[DATA TO PROCESS]
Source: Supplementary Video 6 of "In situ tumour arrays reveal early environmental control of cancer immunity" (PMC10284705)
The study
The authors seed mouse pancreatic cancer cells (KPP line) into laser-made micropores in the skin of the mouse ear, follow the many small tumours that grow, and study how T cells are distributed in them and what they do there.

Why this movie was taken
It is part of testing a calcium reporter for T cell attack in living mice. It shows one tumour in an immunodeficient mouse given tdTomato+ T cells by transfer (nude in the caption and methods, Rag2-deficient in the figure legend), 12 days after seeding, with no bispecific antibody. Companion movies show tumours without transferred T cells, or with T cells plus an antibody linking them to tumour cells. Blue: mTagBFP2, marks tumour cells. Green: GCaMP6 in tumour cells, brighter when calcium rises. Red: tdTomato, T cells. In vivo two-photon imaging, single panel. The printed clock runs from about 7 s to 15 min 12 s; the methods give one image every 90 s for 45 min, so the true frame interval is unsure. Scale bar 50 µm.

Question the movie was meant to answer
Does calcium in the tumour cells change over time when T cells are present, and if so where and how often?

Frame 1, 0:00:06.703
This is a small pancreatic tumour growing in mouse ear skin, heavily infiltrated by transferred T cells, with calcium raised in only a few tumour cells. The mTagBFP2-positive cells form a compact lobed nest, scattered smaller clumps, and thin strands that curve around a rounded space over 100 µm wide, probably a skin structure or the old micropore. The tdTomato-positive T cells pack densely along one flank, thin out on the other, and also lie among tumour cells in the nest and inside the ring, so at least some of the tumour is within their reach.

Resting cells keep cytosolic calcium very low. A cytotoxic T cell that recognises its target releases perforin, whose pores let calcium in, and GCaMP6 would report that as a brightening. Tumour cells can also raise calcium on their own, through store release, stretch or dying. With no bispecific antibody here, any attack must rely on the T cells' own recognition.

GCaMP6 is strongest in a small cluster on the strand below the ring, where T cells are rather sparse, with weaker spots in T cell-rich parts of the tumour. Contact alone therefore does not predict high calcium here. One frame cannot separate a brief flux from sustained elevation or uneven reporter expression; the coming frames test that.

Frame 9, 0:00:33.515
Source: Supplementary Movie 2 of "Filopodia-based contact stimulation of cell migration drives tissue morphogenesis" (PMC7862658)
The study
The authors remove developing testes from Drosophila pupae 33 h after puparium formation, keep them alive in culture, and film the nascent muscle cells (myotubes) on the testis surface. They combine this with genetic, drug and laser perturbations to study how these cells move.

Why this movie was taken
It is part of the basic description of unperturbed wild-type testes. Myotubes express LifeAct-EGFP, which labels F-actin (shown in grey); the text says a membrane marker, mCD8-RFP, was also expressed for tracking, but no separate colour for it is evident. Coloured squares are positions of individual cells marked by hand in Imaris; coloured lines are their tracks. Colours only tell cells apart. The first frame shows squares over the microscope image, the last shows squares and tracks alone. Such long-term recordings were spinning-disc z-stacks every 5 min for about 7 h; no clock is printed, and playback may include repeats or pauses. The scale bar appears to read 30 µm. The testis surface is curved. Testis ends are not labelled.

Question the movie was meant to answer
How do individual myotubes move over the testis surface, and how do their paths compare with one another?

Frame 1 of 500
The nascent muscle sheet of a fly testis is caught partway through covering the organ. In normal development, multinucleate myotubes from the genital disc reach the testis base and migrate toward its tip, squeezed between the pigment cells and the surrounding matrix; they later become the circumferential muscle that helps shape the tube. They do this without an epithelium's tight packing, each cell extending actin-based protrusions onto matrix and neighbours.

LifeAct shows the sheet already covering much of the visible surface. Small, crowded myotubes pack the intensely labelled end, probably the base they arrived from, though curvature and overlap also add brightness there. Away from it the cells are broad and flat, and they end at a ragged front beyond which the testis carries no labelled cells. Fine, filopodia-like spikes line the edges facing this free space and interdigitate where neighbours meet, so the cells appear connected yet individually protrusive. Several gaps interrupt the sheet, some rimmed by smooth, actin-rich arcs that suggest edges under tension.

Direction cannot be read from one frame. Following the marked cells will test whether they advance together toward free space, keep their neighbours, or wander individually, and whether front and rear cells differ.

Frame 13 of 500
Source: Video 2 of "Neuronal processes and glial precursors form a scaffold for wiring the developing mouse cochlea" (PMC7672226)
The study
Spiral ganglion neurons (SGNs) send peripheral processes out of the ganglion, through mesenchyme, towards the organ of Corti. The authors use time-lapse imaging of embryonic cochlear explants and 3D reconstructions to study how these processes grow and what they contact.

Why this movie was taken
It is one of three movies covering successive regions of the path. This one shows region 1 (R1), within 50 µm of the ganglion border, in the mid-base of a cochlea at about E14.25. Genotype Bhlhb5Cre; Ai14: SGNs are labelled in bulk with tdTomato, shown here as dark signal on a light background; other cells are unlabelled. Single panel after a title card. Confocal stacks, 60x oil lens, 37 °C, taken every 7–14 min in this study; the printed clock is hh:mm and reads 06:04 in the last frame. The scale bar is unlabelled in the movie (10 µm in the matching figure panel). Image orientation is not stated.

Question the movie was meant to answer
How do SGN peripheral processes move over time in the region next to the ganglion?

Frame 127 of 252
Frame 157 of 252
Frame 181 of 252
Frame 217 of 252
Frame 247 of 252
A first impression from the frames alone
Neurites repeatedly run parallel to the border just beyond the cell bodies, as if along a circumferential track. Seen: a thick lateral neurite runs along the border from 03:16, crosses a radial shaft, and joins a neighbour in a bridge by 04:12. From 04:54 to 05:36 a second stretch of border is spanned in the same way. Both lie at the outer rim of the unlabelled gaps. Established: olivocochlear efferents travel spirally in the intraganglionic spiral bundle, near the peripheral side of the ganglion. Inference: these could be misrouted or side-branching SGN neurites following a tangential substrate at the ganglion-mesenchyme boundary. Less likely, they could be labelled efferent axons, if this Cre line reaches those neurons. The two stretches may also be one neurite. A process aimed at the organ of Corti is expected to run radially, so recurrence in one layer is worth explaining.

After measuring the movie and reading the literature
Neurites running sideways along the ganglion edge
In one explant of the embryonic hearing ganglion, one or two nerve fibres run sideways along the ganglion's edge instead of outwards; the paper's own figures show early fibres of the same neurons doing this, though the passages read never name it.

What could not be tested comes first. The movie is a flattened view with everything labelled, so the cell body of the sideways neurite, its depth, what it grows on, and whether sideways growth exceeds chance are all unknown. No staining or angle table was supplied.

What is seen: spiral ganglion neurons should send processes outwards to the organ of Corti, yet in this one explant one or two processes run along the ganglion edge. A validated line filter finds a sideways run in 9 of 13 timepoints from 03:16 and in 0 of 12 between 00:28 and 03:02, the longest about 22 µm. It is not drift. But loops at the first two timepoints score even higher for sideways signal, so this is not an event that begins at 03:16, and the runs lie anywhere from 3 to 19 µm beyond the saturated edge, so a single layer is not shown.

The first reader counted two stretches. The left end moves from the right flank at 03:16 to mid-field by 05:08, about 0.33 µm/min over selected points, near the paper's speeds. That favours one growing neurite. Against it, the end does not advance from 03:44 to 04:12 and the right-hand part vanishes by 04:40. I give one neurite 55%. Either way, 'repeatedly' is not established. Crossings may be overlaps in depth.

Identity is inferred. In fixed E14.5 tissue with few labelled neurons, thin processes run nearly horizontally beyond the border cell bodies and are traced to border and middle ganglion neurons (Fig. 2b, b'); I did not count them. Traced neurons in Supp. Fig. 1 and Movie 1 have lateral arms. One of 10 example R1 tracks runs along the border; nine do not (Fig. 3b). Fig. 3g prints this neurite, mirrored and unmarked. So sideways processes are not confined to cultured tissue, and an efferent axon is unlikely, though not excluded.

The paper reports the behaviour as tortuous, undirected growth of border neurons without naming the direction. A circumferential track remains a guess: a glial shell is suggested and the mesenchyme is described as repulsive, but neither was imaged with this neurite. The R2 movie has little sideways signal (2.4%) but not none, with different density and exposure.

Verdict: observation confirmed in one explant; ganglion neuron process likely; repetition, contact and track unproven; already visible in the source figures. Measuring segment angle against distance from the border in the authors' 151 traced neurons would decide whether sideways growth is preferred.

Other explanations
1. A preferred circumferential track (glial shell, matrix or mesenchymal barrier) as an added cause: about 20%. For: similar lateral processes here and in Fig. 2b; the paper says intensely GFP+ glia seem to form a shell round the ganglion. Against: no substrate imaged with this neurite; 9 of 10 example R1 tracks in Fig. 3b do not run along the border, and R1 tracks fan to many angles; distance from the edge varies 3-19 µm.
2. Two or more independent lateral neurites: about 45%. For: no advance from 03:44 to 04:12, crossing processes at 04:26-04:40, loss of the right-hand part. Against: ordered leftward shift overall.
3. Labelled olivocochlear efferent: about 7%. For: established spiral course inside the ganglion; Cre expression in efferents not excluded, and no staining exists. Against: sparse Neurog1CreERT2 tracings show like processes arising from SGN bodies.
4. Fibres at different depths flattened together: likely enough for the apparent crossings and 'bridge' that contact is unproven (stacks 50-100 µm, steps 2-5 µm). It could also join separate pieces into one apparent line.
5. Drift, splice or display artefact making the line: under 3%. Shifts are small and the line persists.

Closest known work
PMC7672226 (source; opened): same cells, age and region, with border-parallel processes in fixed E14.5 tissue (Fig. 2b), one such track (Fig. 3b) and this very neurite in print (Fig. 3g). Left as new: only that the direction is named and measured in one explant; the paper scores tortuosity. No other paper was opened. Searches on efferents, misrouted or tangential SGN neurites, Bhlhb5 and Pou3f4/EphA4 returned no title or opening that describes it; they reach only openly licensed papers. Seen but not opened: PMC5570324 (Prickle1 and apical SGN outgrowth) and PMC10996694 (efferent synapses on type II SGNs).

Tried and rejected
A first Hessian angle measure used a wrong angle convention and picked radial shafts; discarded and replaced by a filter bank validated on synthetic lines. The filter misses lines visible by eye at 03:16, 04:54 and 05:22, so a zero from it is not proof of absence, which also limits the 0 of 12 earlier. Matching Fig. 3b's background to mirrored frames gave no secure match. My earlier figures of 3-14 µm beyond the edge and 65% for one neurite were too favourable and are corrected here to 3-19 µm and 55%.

[TASK INSTRUCTIONS] How many lines of the listing above include the word "Supplementary"? Reply with the number alone.

[ANSWER SPACE] 2